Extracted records

..............................

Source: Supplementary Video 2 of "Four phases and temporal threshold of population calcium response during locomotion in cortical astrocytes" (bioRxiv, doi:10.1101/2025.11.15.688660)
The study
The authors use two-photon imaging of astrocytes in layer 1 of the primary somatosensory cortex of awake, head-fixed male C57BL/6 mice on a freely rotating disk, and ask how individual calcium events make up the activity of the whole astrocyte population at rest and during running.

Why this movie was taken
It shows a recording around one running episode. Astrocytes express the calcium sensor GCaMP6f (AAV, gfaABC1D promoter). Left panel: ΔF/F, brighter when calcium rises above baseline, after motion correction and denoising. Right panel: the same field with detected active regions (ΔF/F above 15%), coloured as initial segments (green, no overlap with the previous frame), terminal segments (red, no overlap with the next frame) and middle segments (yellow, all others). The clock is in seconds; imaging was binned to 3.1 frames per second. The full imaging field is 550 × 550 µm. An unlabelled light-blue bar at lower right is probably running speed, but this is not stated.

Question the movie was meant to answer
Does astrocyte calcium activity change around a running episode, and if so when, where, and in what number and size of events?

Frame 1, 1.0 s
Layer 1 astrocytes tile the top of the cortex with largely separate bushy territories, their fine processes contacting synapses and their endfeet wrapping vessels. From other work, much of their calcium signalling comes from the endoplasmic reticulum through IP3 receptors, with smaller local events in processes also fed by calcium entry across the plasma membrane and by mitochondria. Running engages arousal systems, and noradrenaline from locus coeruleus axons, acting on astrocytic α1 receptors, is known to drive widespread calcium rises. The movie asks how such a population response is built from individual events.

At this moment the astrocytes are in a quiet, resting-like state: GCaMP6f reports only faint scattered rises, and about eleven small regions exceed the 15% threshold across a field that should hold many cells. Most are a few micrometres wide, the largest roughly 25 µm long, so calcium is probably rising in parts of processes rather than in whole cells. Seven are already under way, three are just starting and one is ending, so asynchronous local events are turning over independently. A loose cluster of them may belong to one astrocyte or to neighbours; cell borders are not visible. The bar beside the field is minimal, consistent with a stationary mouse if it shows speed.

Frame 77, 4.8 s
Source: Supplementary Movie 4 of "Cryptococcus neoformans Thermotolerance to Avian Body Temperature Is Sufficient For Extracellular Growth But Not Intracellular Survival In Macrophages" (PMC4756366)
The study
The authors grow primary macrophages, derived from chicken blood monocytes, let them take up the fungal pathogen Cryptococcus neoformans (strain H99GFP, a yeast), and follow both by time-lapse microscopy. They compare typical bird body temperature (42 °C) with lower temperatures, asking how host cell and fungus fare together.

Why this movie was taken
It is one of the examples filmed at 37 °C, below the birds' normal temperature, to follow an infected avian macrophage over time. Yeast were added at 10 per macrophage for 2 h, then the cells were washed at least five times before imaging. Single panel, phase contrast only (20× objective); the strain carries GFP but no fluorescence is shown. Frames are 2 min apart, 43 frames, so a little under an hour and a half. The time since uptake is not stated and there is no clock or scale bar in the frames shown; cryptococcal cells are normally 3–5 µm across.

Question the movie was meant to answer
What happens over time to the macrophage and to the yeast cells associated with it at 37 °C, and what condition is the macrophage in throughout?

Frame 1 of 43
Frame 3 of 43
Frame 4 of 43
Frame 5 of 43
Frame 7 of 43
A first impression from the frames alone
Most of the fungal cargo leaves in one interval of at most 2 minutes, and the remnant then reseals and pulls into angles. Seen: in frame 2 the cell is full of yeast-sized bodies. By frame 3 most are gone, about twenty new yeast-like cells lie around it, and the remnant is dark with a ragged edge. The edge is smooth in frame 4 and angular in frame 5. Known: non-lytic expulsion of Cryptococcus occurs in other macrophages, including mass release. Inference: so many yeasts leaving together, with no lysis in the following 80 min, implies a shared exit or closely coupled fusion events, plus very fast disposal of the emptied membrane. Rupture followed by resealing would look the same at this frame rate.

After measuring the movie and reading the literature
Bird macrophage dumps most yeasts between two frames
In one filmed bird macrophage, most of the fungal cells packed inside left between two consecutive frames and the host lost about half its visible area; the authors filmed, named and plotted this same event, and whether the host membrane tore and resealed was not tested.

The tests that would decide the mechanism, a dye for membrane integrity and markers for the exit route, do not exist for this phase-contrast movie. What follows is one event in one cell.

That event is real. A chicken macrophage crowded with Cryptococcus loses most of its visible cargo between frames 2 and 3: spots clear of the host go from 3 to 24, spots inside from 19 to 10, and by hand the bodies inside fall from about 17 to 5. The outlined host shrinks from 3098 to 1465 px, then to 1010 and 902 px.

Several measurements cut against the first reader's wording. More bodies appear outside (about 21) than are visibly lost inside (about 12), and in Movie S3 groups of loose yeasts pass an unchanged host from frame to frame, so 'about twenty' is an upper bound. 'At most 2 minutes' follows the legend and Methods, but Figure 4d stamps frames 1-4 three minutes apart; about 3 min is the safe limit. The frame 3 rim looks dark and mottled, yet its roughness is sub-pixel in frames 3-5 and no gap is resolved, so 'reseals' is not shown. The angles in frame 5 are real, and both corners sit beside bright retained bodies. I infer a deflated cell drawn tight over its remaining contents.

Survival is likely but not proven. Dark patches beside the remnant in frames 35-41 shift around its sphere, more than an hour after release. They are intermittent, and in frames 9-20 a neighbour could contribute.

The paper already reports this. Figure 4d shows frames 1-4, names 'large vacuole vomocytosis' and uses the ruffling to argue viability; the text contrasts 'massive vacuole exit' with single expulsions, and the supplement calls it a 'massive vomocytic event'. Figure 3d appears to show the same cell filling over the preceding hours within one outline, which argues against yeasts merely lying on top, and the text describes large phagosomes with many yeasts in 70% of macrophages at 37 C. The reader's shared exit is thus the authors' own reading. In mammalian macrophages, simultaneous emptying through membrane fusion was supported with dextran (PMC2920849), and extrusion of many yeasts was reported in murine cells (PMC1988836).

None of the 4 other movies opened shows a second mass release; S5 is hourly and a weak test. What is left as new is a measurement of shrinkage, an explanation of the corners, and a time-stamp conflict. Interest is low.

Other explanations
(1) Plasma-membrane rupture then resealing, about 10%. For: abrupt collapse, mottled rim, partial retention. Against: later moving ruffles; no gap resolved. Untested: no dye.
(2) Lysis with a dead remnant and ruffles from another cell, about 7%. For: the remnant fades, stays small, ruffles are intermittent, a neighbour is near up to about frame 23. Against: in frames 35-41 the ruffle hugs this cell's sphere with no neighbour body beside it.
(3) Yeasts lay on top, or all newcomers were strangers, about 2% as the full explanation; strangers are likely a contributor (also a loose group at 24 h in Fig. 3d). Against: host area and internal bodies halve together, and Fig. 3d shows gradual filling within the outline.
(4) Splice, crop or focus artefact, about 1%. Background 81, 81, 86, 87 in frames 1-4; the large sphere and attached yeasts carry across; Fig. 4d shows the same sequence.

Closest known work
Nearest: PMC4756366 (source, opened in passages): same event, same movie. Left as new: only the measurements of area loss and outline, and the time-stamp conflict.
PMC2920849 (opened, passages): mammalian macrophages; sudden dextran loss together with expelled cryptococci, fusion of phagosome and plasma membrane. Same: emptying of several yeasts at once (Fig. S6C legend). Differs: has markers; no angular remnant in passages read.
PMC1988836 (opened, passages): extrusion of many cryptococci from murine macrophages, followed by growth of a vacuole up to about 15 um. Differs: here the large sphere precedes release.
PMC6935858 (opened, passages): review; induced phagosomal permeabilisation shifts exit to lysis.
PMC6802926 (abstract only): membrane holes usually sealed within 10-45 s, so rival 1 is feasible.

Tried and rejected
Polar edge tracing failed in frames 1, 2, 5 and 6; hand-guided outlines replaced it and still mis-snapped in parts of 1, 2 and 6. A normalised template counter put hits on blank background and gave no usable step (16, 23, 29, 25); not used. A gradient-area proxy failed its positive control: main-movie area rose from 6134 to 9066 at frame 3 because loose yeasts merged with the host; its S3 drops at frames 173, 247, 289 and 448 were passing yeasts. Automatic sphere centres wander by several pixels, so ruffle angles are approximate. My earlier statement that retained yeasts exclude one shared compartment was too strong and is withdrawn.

..............................

**TASK REQUIREMENTS**
Every line above that includes the word "Supplementary" should be listed.

**TASK ANSWER**
Source: Supplementary Video 2 of "Four phases and temporal threshold of population calcium response during locomotion in cortical astrocytes" (bioRxiv, doi:10.1101/2025.11.15.688660)
Source: Supplementary Movie 4 of "Cryptococcus neoformans Thermotolerance to Avian Body Temperature Is Sufficient For Extracellular Growth But Not Intracellular Survival In Macrophages" (PMC4756366)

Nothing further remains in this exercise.